The Clash famously sang, “Should I stay or should I go now?”. In light of the Supreme Court’s Article 50 judgment and the subsequent news coverage, one might wonder if that applies to Brexit and should be “Will we stay or will we leave now?”. As the saying goes, only time will tell and, in the meantime, we should look at other events in January.
We started the month by telling you what to expect in 2017 (as did Jonathan Cope) and ended the month highlighting the changes to our note on payment under the Construction Act 1996. In the middle, we published a note on the key changes to the JCT Intermediate Building Contract 2016 (IC 2016), our schedule of amendments to the IC 2016 and told you we’d updated our pre-construction services agreement (PCSA) so that it is suitable for use with the JCT Design and Build Contract, 2016 edition. We don’t know when the rest of the JCT 2016 will be published, but we know new ACE professional appointments have been.

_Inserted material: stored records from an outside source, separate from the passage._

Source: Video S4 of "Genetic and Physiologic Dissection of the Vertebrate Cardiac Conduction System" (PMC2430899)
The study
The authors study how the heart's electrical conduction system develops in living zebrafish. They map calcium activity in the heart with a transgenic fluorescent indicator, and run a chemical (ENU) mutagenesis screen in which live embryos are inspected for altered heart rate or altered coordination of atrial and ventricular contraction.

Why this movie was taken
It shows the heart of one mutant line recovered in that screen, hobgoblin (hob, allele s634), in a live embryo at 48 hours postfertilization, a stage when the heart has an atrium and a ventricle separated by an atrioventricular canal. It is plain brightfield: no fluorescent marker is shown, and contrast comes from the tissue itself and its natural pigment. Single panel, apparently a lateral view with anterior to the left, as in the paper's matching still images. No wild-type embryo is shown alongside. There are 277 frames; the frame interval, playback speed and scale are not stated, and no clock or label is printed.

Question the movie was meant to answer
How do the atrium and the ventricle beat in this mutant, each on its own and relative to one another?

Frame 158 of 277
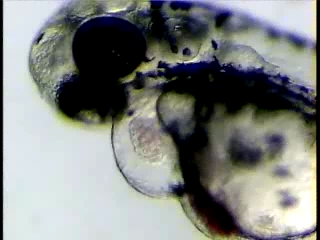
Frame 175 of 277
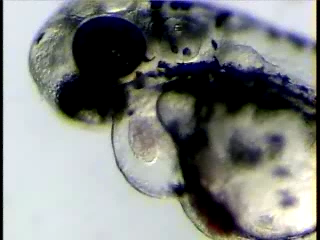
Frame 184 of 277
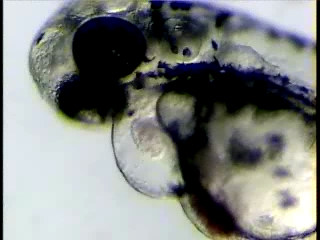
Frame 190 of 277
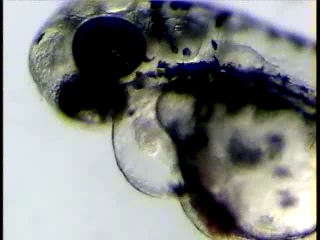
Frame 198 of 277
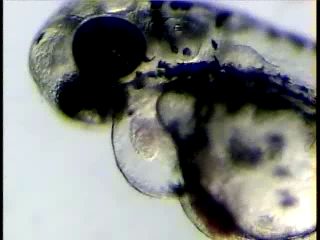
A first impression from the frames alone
A two-squeeze alternation seems to be hidden inside the 4:1 rhythm. Sampled frames 3-5 after the second squeeze of a cycle (157, 259) show blood reaching a broad ventral end swung toward the yolk. Frames at a similar delay after the fourth squeeze (181, 234) look alike as systole starts. After the third squeeze the ventral end is pale and lies farther forward (220, also 118; 165 and 267 near the squeeze itself). The notes explained the third squeeze by a ventricle that was already full, yet the fourth squeeze sends blood to the tip again with no contraction between. Every second impulse may therefore have a different mechanical effect. Possible causes are two-level block (2:1 at the canal, then 2:1 at the ventricle), alternating atrial strength, canal muscle contracting on alternate beats, or a weak ventricular response after the second squeeze. Passive swinging and refilling remain possible, and early systole complicates the comparison with the fourth squeeze.

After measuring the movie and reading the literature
Every second squeeze moves the blocked ventricle more
In one mutant fish embryo whose ventricle beats fully only once per four squeezes of the atrium, the second of the four squeezes, in all five cycles measured, is followed by a larger, held movement of the ventricle and a slight shift of the body that the third squeeze lacks; this may be a weak hidden beat, but no electrical or calcium test exists to show it.

In this one hob embryo the atrium squeezes every 12.8 frames and the ventricle beats fully once per 51 frames, an exact 4:1. The first reader suspected a two-squeeze alternation within it. Measurement confirms the alternation; its cause is untested.

No calcium, voltage, outflow blood-flow or second-embryo data exist for this rhythm, and the one proxy for emptying, darkness over the ventricle, does not fall after the second squeeze.

What is seen is clear. Counting from a full ventricular beat, the second squeeze lengthens the ventricle and sends blood to its tip, the third barely does, and the fourth does so again and is followed by the full beat. Tip lengthening is 7.3, 1.75 and 5.4 px, and the third response lies below the second and fourth in five of five cycles. Squeezes three and four start from similar tip length and blood, yet differ one frame before the atrial peak. A smooth filling curve does not give small then large. The atrial region shows no matching alternation, though the ventricle overlaps it.

After the second squeeze the tip stays extended for about eight frames. At one angle the front wall continues inward, at another it only holds; after the third squeeze it springs back at both. The trunk shifts by 0.10-0.19 px in five of five cycles, in the direction seen after the full beat, and in none of four after the third squeeze. The outflow region changes likewise in five of five, but ear and yolk-side regions do so too after rigid movement is removed, so this is not evidence for ejection.

A weak or partial ventricular contraction, alternating with full beats in a 2:1 pattern, is my leading reading at about even odds. Against it, the front and yolk-side edges move as in a swing, the release coincides with the third squeeze, and no emptying is seen. Canal muscle contracting on alternate squeezes, or passive swing and refill, remain possible.

The paper describes hob as AV block with wild-type contractility; Fig 7C maps calcium stopping at the canal, apparently in one beat, and Fig 8 and Table 1 add no ratio. The nearest other paper opened, a review, repeats this description and lists 2:1 block and alternans in other mutants. What is left as new is a measured difference between successive unanswered squeezes in one embryo: a new case of known kinds.

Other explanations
(a) Two-level block, canal muscle contracting on k2 and k4 only, ventricle silent after k2: about 20%. For: explains the tip push before systole at k2 and k4. Against: does not by itself give the 8-frame hold. Not separable here from the leading reading at the canal level.
(b) Passive swing, refill and recoil: about 22%. For: k2 fills an incompletely filled chamber; front and yolk-side edges move together as in a swing; body and neighbouring tissue move too; ROI darkness shows no emptying. Against: k3 and k4 start from similar tip states yet differ threefold in 5/5 cycles; trunk shift begins after the atrial peak.
(c) Alternating atrial strength: about 6%. Atrial-region drop 0.158 (k2), 0.150 (k3), 0.083 (k4), not alternating as required; yolk moves with all four squeezes. Caveats: the ventricle overlaps this region; the k4 peak appears about 1.4 frames early; refill before k4 is lower (1.22 vs 1.30-1.32).
(d) Compression, repeated frames, drift: about 2%. Events recur each cycle on the beat period; repeats lie 75 frames apart and were removed.

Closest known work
PMC2430899 (source, opened): same mutant and movie; AV block only.
PMC8779270 (opened at passages), nearest other paper opened: zebrafish arrhythmia review; repeats hob as 'AV block at 48 hpf, silent ventricle at 96 hpf'; lists breakdance with 2:1 block and action-potential alternans in pln mutants. Left as new: a measured difference between successive unanswered squeezes within the 4:1 rhythm of one hob embryo.
Not opened, abstract openings from searches only: PMC6393571 and PMC4722014 (human ECGs, varying 2:1 and 4:1 conduction, multilevel block); PMC5786340 and PMC8539281 (pulsus alternans, cellular alternans models); PMC8660846 (zebrafish pln R14del, adult hearts).

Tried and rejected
Front-wall tracking at y=135 jumped between two dark lines, replaced by radial edges. Optical flow on the folded movie drifted up to about 4 px per cycle, not used. Tip red/green chroma too noisy. Whole-heart absorbance cannot isolate ejection because the atrium overlaps, and it showed no emptying. Whole-movie 26-frame power is not evidence alone, as the 51-frame beat has harmonics. Outflow specificity: rejected, because ear and yolk-side regions also project on their k4 change after rigid-shift removal; only the forebrain gave no consistent k2 response.

The courts got off to a flying start in 2017, with several interesting judgments:
- In adjudication, O’Farrell J decided that the second adjudicator was not asked to decide the same dispute as the first adjudicator (which Jonathan Cope discussed) and an employer had served the payment and pay less notices late, which meant the adjudicator’s decision was enforced. Coulson J also looked at a novel point under Schedule B1 to the Insolvency Act 1986 (which Crispin Winser highlighted).
- On payment, Alexander Nissen QC explained the requirements for a valid pay less notice, which Jonathan Cope considered. (BEIS also published its guidance to reporting on payment practices and performance.)

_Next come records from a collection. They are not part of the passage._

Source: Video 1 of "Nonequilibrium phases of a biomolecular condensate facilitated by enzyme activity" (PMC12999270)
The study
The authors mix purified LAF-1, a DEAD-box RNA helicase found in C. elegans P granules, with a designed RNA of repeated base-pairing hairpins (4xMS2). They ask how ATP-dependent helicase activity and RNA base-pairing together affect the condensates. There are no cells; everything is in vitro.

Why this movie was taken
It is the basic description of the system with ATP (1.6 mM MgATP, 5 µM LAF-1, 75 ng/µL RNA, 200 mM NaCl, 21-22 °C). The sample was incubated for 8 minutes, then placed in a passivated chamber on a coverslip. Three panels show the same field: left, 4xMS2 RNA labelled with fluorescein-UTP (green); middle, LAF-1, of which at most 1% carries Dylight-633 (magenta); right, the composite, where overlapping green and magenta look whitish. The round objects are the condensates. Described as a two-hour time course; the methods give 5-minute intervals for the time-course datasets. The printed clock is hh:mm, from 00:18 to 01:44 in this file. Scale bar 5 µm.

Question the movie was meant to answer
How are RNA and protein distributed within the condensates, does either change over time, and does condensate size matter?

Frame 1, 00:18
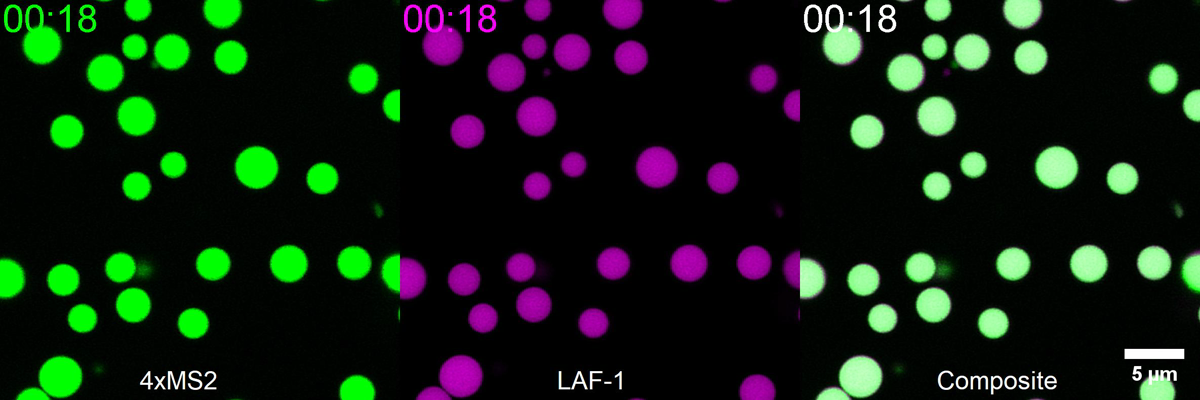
LAF-1 and 4xMS2 RNA have demixed together into a dense phase, leaving a surrounding solution depleted of both. In other work, LAF-1's disordered, arginine-rich RGG domain drives condensation through weak multivalent contacts and RNA binding, while its DEAD-box core clamps RNA with ATP, locally opens short duplexes and lets go after hydrolysis. The RNA's repeated hairpins can fold within one molecule or, once opened, pair with neighbouring molecules. The helicase could therefore loosen an RNA network or, by freeing trapped hairpins, help one form. The movie asks which way the mixture drifts while ATP is available, whether RNA and protein stay mixed, and whether condensate size matters.

At 18 minutes, the condensates are separate, smooth spheres about 2–3.5 µm across, so surface tension has rounded them, as expected for liquid-like droplets, although shape alone does not prove that they still flow. LAF-1 fills each one almost evenly, and RNA occupies the same volume, with no resolved core, shell or holes in either large or small condensates. The RNA signal looks saturated, so modest internal differences could be hidden. This apparently mixed state is the baseline; it need not be equilibrium, since base-pairing may rearrange slowly.

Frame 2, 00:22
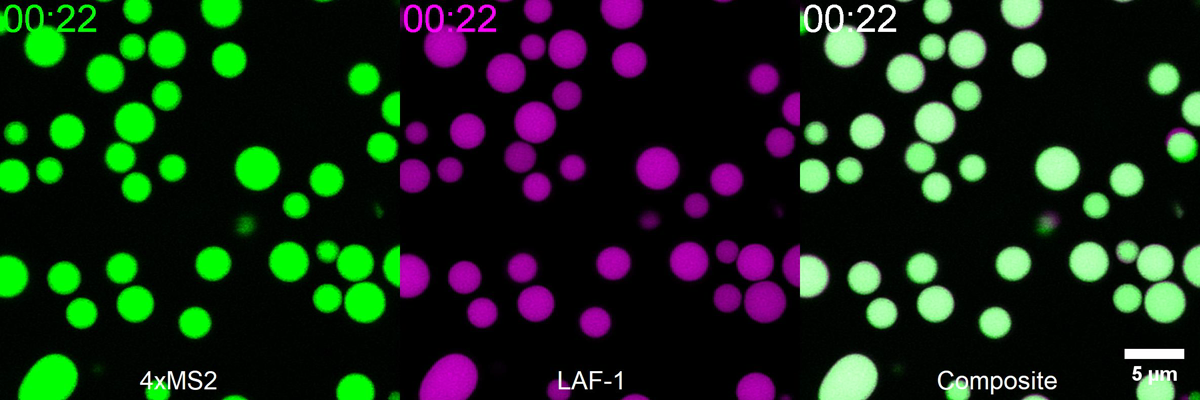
The condensates are still fluid enough to fuse, which supports the earlier liquid-like reading. Two neighbours near the lower-left edge at 18 minutes have become one smooth, elongated body. Surface tension has apparently erased the neck between them but not yet rounded the product. Its relaxation time is unknown, because the moment of contact fell between frames.

Roughly a dozen more condensates now lie among the earlier ones, most of which have barely moved. They arrived within four minutes, already micrometres across, so they probably sank from the solution above, since the dense phase is heavier, rather than nucleating here. One near the right edge has offset RNA and LAF-1 images, as expected if it drifted between channel exposures, so this is not demixing. Several newcomers have weaker LAF-1 signal, perhaps because they sit at a different height, though a compositional difference is possible. RNA and LAF-1 still share each condensate's interior, with no resolved separation at any size.

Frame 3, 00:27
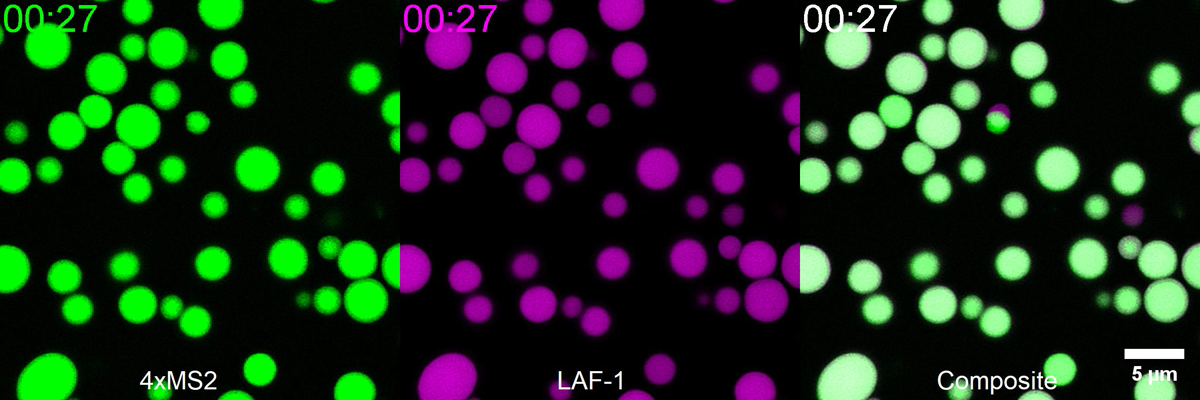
The smallest condensates are starting to lose RNA signal. One stationary droplet at the left, about 2 µm across, drops by roughly a fifth through its whole interior while its LAF-1 drops only about 7%, so focal height alone does not explain it. Other small ones dim toward their margins, where curved edges and focus could produce the same look. The largest stay saturated, which could hide similar changes. RNA leaving, rearrangement and bleaching are all still possible, and no distinct core or shell has formed.

The merged body at the lower left is rounding, its visible part falling from about 1.4 to 1.25 times as long as wide in five minutes. In other work, droplets of tandem LAF-1 RGG domains without RNA fuse and round rapidly (PMC6065366), so base-paired RNA may be slowing flow here, although sticking to the coverslip could also hold the shape.

More micrometre-sized condensates have arrived, probably by settling. One small droplet shows displaced RNA and LAF-1 images, and another appears almost only in LAF-1; movement between exposures explains both better than separation of the components. One large condensate in the upper left has widened by about 7% and shifted slightly, so it probably absorbed an arrival rather than growing from solution.

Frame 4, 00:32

- Causation was under fire in a professional negligence claim. Matt Molloy discussed its similarities to Cluedo and Michael Mendelblat referred to the Sherlock Holmes causation test.
- The Court of Appeal looked at the meaning of “as soon as possible” in an insurance policy and also the test for implied terms.
- Elsewhere, a contractor was not in breach of its duty of care in relation to a collapsed tunnel, Fraser J awarded damages for a failure to award a contract to the most economically advantageous offer, Coulson J granted declarations that all financial claims fell within a liability cap and the Commercial Court held that on demand guarantees are not subject to the doctrine of strict compliance.
On the comment front, John Hughes-D’Aeth looked at alliancing using NEC3, Matt Molloy considered the end of a Caribbean dream in Harlequin v Wilkins Kennedy, Elizabeth Repper provided a mediation case law update, Elizabeth Stonebank discussed guaranteed maximum price contracts, Iain Murdoch referred to a conference on expert evidence, and Edward Davies considered ethical policies.